IV. Power Battery Structural Design and Thermal Management Analysis
Xu Jun pointed out that batteries need to operate within a very suitable temperature range; excessively high or low temperatures will affect the battery's performance. Operating a battery in a high-temperature environment can cause it to overheat and lead to thermal runaway, which in severe cases can even cause the battery to explode. At very low temperatures, the amount of electricity the battery can release and charge is extremely limited, and under low-temperature conditions, the battery may experience internal short circuits, which can potentially lead to thermal runaway.

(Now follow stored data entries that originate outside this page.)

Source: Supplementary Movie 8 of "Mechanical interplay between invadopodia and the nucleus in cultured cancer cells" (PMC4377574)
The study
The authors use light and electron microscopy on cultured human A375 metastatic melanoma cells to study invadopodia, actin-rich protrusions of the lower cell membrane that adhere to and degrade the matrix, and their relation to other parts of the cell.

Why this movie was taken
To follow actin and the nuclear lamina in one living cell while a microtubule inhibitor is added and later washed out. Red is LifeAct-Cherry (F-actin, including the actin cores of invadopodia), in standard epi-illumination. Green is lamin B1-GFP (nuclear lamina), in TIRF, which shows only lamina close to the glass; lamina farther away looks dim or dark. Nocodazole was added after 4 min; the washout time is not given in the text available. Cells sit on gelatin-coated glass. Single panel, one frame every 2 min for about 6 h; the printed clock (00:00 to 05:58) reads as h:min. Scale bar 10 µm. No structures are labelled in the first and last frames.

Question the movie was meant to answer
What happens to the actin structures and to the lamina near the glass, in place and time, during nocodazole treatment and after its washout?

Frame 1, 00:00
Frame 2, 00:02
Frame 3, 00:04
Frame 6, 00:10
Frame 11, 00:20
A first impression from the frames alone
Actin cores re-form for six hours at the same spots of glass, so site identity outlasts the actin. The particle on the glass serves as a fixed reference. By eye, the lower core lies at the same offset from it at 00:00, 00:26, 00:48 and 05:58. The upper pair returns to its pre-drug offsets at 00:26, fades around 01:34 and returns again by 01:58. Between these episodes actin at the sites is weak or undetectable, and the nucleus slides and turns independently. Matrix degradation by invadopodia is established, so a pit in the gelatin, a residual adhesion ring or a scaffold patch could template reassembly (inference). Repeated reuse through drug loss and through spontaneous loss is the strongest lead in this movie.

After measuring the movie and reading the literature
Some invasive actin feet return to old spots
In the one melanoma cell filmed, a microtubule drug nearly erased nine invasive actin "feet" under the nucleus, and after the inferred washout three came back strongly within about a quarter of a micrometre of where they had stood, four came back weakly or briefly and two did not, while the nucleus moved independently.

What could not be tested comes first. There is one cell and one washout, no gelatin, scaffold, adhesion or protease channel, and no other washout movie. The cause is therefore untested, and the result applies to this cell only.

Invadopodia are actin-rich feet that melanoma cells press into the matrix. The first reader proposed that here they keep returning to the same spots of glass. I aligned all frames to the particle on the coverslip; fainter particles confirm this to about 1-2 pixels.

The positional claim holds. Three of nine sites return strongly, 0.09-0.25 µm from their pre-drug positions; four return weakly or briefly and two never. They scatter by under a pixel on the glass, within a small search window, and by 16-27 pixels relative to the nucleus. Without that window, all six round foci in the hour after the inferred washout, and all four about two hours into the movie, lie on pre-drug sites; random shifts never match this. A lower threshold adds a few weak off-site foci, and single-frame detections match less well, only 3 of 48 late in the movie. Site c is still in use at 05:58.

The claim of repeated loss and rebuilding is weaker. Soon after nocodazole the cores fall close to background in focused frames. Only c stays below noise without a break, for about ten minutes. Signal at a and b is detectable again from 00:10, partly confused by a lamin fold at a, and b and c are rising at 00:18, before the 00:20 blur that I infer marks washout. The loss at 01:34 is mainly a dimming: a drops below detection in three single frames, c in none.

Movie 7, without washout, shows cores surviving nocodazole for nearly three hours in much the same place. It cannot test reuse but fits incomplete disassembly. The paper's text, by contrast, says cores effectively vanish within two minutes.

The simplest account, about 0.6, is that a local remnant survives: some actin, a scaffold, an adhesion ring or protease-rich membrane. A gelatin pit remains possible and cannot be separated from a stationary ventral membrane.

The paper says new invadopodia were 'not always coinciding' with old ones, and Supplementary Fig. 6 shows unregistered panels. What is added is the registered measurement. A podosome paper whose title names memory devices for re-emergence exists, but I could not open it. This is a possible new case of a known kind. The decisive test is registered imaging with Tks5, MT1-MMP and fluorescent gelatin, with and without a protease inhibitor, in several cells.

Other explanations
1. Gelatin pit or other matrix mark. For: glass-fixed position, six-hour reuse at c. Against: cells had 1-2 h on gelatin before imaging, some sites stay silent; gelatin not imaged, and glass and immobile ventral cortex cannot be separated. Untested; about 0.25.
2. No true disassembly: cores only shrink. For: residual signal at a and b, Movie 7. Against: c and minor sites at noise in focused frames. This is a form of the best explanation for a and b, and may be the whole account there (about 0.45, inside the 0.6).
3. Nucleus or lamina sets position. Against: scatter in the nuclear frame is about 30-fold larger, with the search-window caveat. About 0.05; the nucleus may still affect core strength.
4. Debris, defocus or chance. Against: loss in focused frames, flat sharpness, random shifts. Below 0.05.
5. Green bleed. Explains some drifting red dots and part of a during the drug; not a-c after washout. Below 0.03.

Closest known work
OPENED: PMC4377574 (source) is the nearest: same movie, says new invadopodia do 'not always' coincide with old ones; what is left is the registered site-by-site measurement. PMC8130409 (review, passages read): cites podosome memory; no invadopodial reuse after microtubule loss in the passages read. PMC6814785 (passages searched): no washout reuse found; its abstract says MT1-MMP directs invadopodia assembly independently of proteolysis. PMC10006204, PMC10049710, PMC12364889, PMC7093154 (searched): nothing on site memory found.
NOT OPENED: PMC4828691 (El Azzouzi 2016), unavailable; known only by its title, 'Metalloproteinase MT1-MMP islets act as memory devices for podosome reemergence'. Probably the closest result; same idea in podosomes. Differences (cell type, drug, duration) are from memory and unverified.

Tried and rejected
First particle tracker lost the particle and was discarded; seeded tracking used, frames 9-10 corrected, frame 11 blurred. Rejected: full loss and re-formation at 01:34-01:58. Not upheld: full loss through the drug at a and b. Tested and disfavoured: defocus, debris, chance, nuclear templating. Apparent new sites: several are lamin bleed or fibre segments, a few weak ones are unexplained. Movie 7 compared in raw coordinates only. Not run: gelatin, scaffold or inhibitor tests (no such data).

The purpose of thermal management is to ensure battery safety and enable the battery to perform better. The main functions of thermal management include:
(1) Effective heat exchange is performed when the battery temperature is too high to prevent thermal runaway accidents;
(2) Preheat the battery when the temperature is low to ensure charging and discharging performance;
(3) Reduce temperature differences within the battery pack and suppress the formation of localized hot spots. Therefore, battery thermal management is of great significance for improving vehicle performance.
Battery thermal management methods include air cooling, liquid cooling, phase change materials, and heat pipes. Xu Jun frankly stated that with substantial subsidies for new energy vehicles, many power batteries on the market currently lack thermal management. He believes that after subsidies are phased out, everyone will let their products speak for themselves; whoever has better technology will gain a larger market share, and the higher the actual user acceptance of their product will be.
Air cooling, also known as air cooling, uses air as the cooling medium. Xu Jun stated that the Prius air cooling system is currently quite well-known in this field, while some domestic manufacturers' so-called air cooling simply involves adding a few fans, and the effect is not particularly good.
Liquid cooling is gradually gaining acceptance in China, and more and more manufacturers are launching products that use liquid cooling.
Phase change material (PCM) cooling involves directly immersing the battery pack in PCM, or using a jacketed structure where a ring-shaped PCM is wrapped around a single cell to form a slightly larger single cell, which is then assembled into a battery pack. During battery discharge, the system stores heat in the PCM as latent heat of phase change, thereby absorbing the heat released by the battery and rapidly reducing its temperature.
Heat pipe cooling uses a sealed hollow tube structure and utilizes evaporation phase change for heat transfer. The main advantage of heat pipe cooling is its ability to instantly transfer heat from one side to the other. According to Xu Jun, heat pipes are already used in consumer electronics, but their application in electric vehicle battery management systems is still relatively limited.
Battery thermal management includes not only cooling but also low-temperature heating. Low-temperature heating methods include external heating and internal heating. External heating methods include air/liquid heating, membrane heating, and other heating methods, while internal heating methods include AC heating and internal self-heating.